▸ **AIM OF THE TASK**: Take from the records below each line that holds "contact".

▸ **TASK INPUT**:
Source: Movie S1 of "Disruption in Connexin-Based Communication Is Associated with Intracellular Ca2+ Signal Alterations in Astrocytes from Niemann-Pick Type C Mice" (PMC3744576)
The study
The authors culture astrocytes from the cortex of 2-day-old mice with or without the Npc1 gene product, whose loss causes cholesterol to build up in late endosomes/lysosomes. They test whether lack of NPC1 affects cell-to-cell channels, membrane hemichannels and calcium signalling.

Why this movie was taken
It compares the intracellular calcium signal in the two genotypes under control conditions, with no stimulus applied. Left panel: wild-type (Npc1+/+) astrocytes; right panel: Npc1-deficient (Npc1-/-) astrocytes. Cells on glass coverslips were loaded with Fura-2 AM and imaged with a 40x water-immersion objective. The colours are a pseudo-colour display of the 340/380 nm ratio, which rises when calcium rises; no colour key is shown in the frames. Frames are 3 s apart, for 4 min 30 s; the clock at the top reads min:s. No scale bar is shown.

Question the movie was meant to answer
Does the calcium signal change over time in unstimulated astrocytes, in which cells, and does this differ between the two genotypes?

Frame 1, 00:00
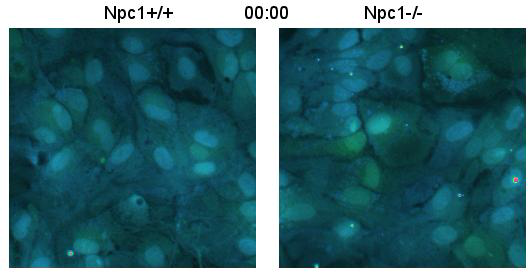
Two confluent sheets of cortical astrocytes are at rest, flat and closely apposed, with oval nuclei that stand out mainly because the cell is thicker there and holds more Fura-2. In astrocytes generally, pumps and exchangers keep cytosolic calcium near 100 nM by moving it into the ER or out of the cell. IP3 receptors can release the ER store in brief transients, and calcium can also enter across the plasma membrane. Connexin gap junctions can pass IP3 between neighbours, while open hemichannels can release ATP, which drives calcium signals through purinergic receptors, and may admit calcium. NPC1 normally helps cholesterol leave late endosomes and lysosomes; the experiment asks whether its loss disturbs calcium when nothing stimulates the cells.

Most cells of both genotypes now share a similar, apparently low ratio, with no group of neighbours strongly raised together. Several Npc1-/- cells, notably one with a long process beside a cell border, one just below it and one near the bottom margin, seem to sit modestly higher, but a few wild-type cells also differ slightly. One Npc1-/- cell, apparently with two touching nuclei, has granules clustered beside them, possibly dye trapped in organelles; this does not demonstrate cholesterol storage. The isolated intense specks are too small to be read as whole-cell calcium rises. One time point cannot separate a stable baseline difference from a transient caught midway.

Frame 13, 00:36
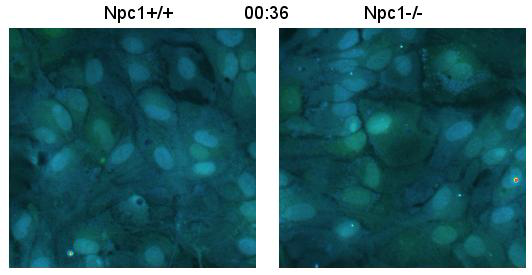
Individual Npc1-/- astrocytes produce brief calcium transients without any stimulus, mostly out of step. A cell at the left margin is already high at 00:03 and recovers by about 00:27. A thin cell on the opposite side peaks near 00:09, and one at that far margin at 00:18, back near baseline by 00:30. In the granule-bearing cell the rise shows first in thin cytoplasm at its outer edge (00:12–00:15) and reaches the paired nuclei at 00:18–00:21, so calcium probably spreads across the cell. Two cells near the bottom margin peak around 00:30 and one near the upper left margin at 00:36. No front crosses the sheet.

A fast rise and recovery within seconds fits a pulse of ER release or calcium entry, then clearance by pumps; the ratio cannot tell these sources apart. The process-bearing cell peaks near 00:21 and has mostly fallen by 00:36, so its raised level was a transient rather than a fixed baseline. Several Npc1-/- cells change abruptly between the first two frames, so that gap may exceed 3 s.

Wild-type astrocytes are quieter but not silent: one cell rises slowly from about 00:06 to a plateau at 00:21–00:30, and one at the upper margin fires sharply near 00:33. One field per genotype makes the difference only suggestive.

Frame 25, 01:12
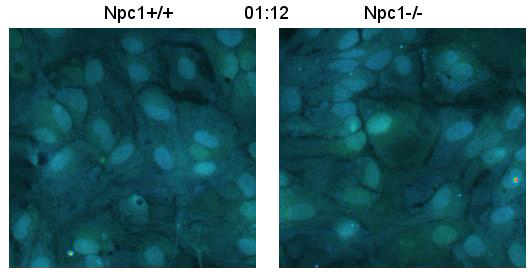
The granule-bearing Npc1-/- astrocyte fires the strongest calcium transient so far, and it travels through the cell. At 00:48 the outer-edge cytoplasm is already high while the paired nuclei are only starting; the nuclei peak at 00:51, when the thin cytoplasm on the opposite side also rises, and the cell is close to baseline by 00:57–01:00. The same order, outer edge then nuclei, held in its weaker rise near 00:18–00:21, so it probably signals repeatedly from one favoured site. Calcium-sensitised IP3 receptors passing release from one patch of ER to the next would move it this way; a burst of entry at that edge remains possible. The rise stops at the borders with the cells beside and below it, so nothing visibly spreads to them. The granules themselves change little, which would suit dye trapped outside the cytosol.

The Npc1-/- cell near the upper left margin, high at 00:36, recovers by about 00:51, whereas the left-margin cell is already at rest. In the wild-type sheet, the upper-margin cell clears its transient by about 00:51 and the slowly rising cell drifts down to its neighbours' level by about 01:00–01:10, a slower fluctuation.

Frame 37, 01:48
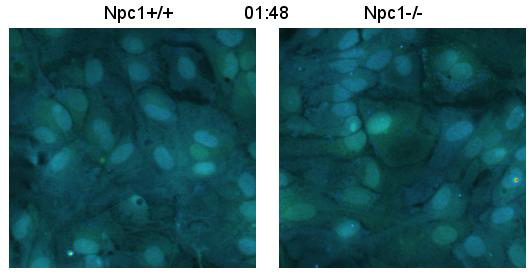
Several Npc1-/- astrocytes fire again, and this time their transients bunch together. The left-margin cell climbs gradually from about 01:12 and peaks near 01:30. A cell near the bottom margin peaks at 01:24, and the far-margin cell and the thin cell near it peak at about 01:30. In the granule-bearing cell the outer edge rises at 01:27 and the nuclei peak at 01:33, the same direction of spread as before; it is back near baseline by about 01:45.

That cell last peaked at 00:51, so it fires again after about 42 s, and more weakly. Such repetition would suit IP3 receptors recovering while the ER refills, and incomplete refilling could lower the second peak, though two large peaks do not establish a rhythm.

The bunching softens my earlier "out of step" reading. Diffusing ATP could link separated cells, but the left-margin cell, on the opposite side of the field, starts first and no front advances, so coincidence is equally possible. By 01:48 the upper-left-margin cell is rising again. Wild-type astrocytes also signal: the upper-margin cell fires a second, weaker time near 01:36, about a minute after its first, and a bottom-margin cell rises around 01:21–01:27.

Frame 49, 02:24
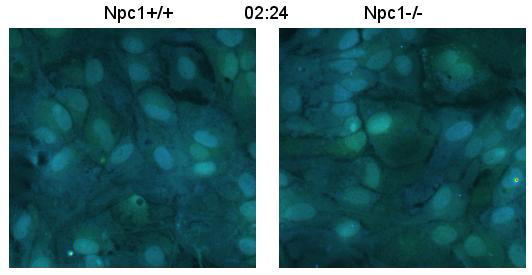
The granule-bearing Npc1-/- astrocyte fires a third time, making a repeating calcium oscillation more convincing. Its outer edge rises by 02:03, its nuclei peak at 02:09–02:12 and it is mostly down by 02:24. Its large peaks now fall near 00:51, 01:33 and 02:10, about 40 s apart, and each is weaker than the last. Probably each release empties part of the ER, refilling and IP3-receptor recovery set the wait, and refilling falls short; periodic entry that fades could produce the same ratio.

A small cell above the packed column peaks near 02:15, but the cell between it and the granule-bearing cell barely changes, so contact-by-contact spread is not evident. The upper-left-margin cell peaked around 01:51 and has recovered. By 02:24 other Npc1-/- cells are up: the thin cell near the far margin strongly enough to notice, the process-bearing cell slightly, and the bottom-margin cell, which peaked at 02:21.

Wild-type astrocytes signal repeatedly too. The slowly fluctuating cell rises again, peaking at 02:06–02:09 about 100 s after its first rise; the upper-margin cell is up a third time by 02:24, and the vacuole-bearing cell is still climbing. The genotypes therefore seem to differ in frequency and strength rather than in whether they signal.

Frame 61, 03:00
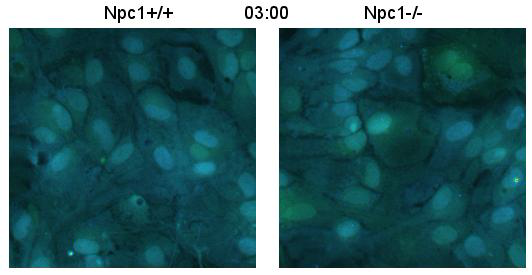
The granule-bearing Npc1-/- astrocyte releases calcium a fourth time on roughly its earlier schedule, but weakly and slowly. It is low at 02:30, begins rising by 02:36 and holds a low plateau from about 02:45 that is still present at 03:00. The interval stays near 40 s while the height keeps falling, which suits a damped oscillator; the longer pulse may mean that release or entry lasts longer or that clearance lags.

Other Npc1-/- cells repeat on slower schedules. The far-margin cell peaks at 02:36 and is nearly recovered by 02:42, after rises at 00:18 and 01:30. The thin cell near it peaked at 02:27; its earlier peaks, near 00:09 and 01:30, also came with or up to 9 s before the far-margin cell's, so these two may be weakly coupled, although three events cannot show it. The left-margin cell is up from about 02:39 and stays raised at 03:00, roughly 85 s after its last peak, and the upper-left-margin cell is modestly raised. Such different intervals suggest that most cells set their own timing.

In wild type, the vacuole-bearing cell completes one slow transient: it peaks at 02:33 and is nearly back to baseline by 03:00. The upper-margin cell subsides after about 02:27.

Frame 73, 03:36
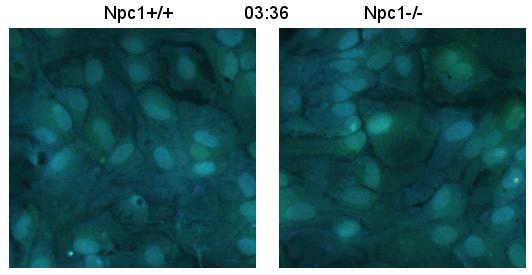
The granule-bearing Npc1-/- astrocyte fires its fifth pulse since 00:51. It recovers from its slow fourth pulse by about 03:15, begins climbing at 03:21–03:24, peaks near 03:30 and is easing at 03:36. Keeping its roughly 40 s interval after that prolonged pulse fits a self-sustaining oscillator in which release, reuptake and receptor recovery repeat, though rhythmic entry remains possible. The troughs between pulses now sit higher than at first while the peaks stay low, so the swing has narrowed.

The far-margin cell, low through 03:24, rises by 03:30 and peaks at 03:33, about a minute after its last transient. The thin cell beside it again led, peaking weakly near 03:25: four matched pairs favour some link between them. But timing alone is weak evidence. The bottom-margin Npc1-/- cell (00:30, 01:24, 02:21, 03:15) and the upper-margin wild-type cell (00:33, 01:36, 02:27, 03:15) keep similar step, although they lie in separate cultures and cannot be coupled.

The left-margin cell recovers by about 03:15, and the small upper cell is raised around 03:21–03:33. In wild type, the slowly fluctuating cell begins a third, fainter rise, about 95 s after its second, while the vacuole-bearing cell is back at baseline.

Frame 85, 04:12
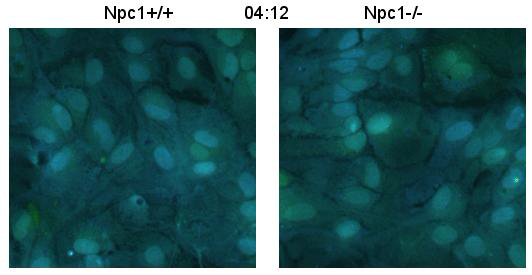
A wild-type astrocyte near the left margin now produces the sheet's largest calcium rise. It starts at 04:00 in a narrow strip of cytoplasm beside the nucleus and strengthens through 04:12, while the nucleus follows several seconds later and rises less. Release probably starts at a local cluster of IP3 receptors or from local entry and then spreads inward, although a thinner, differently loaded region could exaggerate the contrast. A second wild-type cell at the upper margin, silent until now, is also raised from about 04:00. Large wild-type events are rarer here than in the Npc1-/- sheet, not absent.

Npc1-/- astrocytes keep firing separately. The far-margin and small upper cells recover by 03:42. The upper-left-margin cell is raised from about 03:51, peaks near 04:03 and is easing by 04:12. The left-margin cell gives only a low, broad rise, its weakest yet. A small cell just above it at the very margin, quiet all along, starts a steep rise after 04:06, and the small upper cell's neighbour begins rising too. The granule-bearing cell stays slightly above its early baseline, with at most a faint bump near 04:12, so its oscillation seems to be damping; a further full pulse is not clear.

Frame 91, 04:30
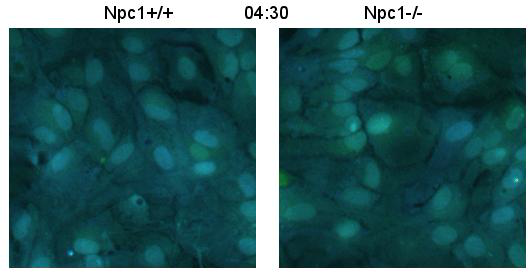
Calcium now rises in one Npc1-/- cell after another, the closest thing to spread between neighbours in this recording. The cell beside the small upper cell is rising at 04:12 and high by 04:18; the small upper cell follows from 04:15, peaks at 04:24–04:27 and begins easing by 04:30. The closely packed cells next to them stay low until 04:24, then several lift slightly together at 04:27–04:30. IP3 through gap junctions or released ATP could carry such a signal, but the last step is faint and the recording ends before it can be followed.

Elsewhere in that sheet, the small cell above the left-margin cell peaks near 04:24 and is still high, while the left-margin cell itself is only slightly raised. The far-margin cell rises again by 04:27–04:30, nearly a minute after its last event, once more after the thin cell. The granule-bearing cell gives no clear further pulse, so its oscillator has probably damped.

The wild-type cell near the left margin clears its rise: the strip beside its nucleus fades by 04:24 and is near baseline by 04:27, as the second upper-margin cell also recovers. This reversal makes a real calcium change more likely than fixed uneven loading.

Across the recording, spontaneous transients occur in both genotypes but appear more frequent, larger and more repetitive without NPC1. One field each cannot establish the difference or its cause.

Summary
Confluent astrocytes hold cytosolic calcium low by pumping it into the ER or out of the cell; brief ER release or entry raises it until pumps restore baseline. In this movie, individual cells fired without stimulation and most of their neighbours stayed low. The granule-bearing Npc1-/- cell rose weakly near 00:20, then gave five pulses, at 00:51, 01:33, 02:10, 02:45–03:00 and 03:30, about 40 s apart and mostly shrinking, with no clear further pulse. In the early, clearest pulses its outer-edge cytoplasm rose about 3 s before its paired nuclei. The Npc1-/- far-margin cell fired at 00:18, 01:30, 02:36, 03:33 and 04:27–04:30, roughly once a minute, with or up to about 10 s after the thin cell near it. The bottom-margin cell fired about every 55 s and the left-margin cell about every 80–85 s. No front crossed the sheet, although from 04:12 small upper Npc1-/- cells rose one after another. Wild-type cells also repeated: an upper-margin cell fired at 00:33, 01:36 and 02:27, and a slower cell near 00:27, 02:06 and 03:39. Single wild-type events came in the vacuole-bearing cell (02:33) and the left-margin strip (04:00–04:24). Cycles of IP3-receptor release and ER refilling probably explain the repeats, but the ratio cannot exclude rhythmic entry.

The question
The movie answers partly. Calcium clearly changes over time in unstimulated astrocytes of both genotypes, in scattered cells. Clear transients appear in roughly twelve Npc1-/- cells against about six wild-type cells among similar numbers in view, and the Npc1-/- events are larger and more often repeated. At 00:51 and 01:33 the granule-bearing Npc1-/- cell is far above any wild-type cell; wild-type signalling shows at 00:33, 02:33 and 04:12. A lasting baseline difference is not evident, since several cells raised at 00:00 later fell and both sheets drift slightly upward. One field each, without a ratio key, cannot establish a genotype effect or its channel mechanism. Other work reports more spontaneous IP3-receptor release from the ER in NPC1-deficient cells (PMC10382591, neurons), which would fit but is not tested here.

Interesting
1. The granule-bearing Npc1-/- cell pulses regularly, mostly from the same edge, then weakens while its resting level creeps up. It could be an ER oscillator running down. I am fairly confident of the rhythm and damping, not of the source. Longer recordings with ER-pump block, IP3-receptor inhibition or calcium-free medium would test it.

2. Coupling looks weak but perhaps not absent. The granule-bearing cell's contacts do not follow it, yet the thin and far-margin cells keep close order through five events and the small upper cells rise in sequence at the end. Confidence is low: a wild-type and an Npc1-/- cell in separate cultures keep equally close step by chance. Gap-junction block, apyrase, and uncaging IP3 in one cell would separate chance, contact and ATP.

3. The same cell's perinuclear granules lose about a quarter of their brightness and nearly half their contrast by 04:30, faster than a nearby nucleus dims. Organelles might be losing trapped dye, or it might bleach faster there; focus drift is less likely because that nucleus stays sharp. Lysosomal markers, filipin staining and less ultraviolet exposure would help; less exposure would also test whether illumination provokes the signals.

▸ **FINISHED TASK**:
A small cell above the packed column peaks near 02:15, but the cell between it and the granule-bearing cell barely changes, so contact-by-contact spread is not evident. The upper-left-margin cell peaked around 01:51 and has recovered. By 02:24 other Npc1-/- cells are up: the thin cell near the far margin strongly enough to notice, the process-bearing cell slightly, and the bottom-margin cell, which peaked at 02:21.
2. Coupling looks weak but perhaps not absent. The granule-bearing cell's contacts do not follow it, yet the thin and far-margin cells keep close order through five events and the small upper cells rise in sequence at the end. Confidence is low: a wild-type and an Npc1-/- cell in separate cultures keep equally close step by chance. Gap-junction block, apyrase, and uncaging IP3 in one cell would separate chance, contact and ATP.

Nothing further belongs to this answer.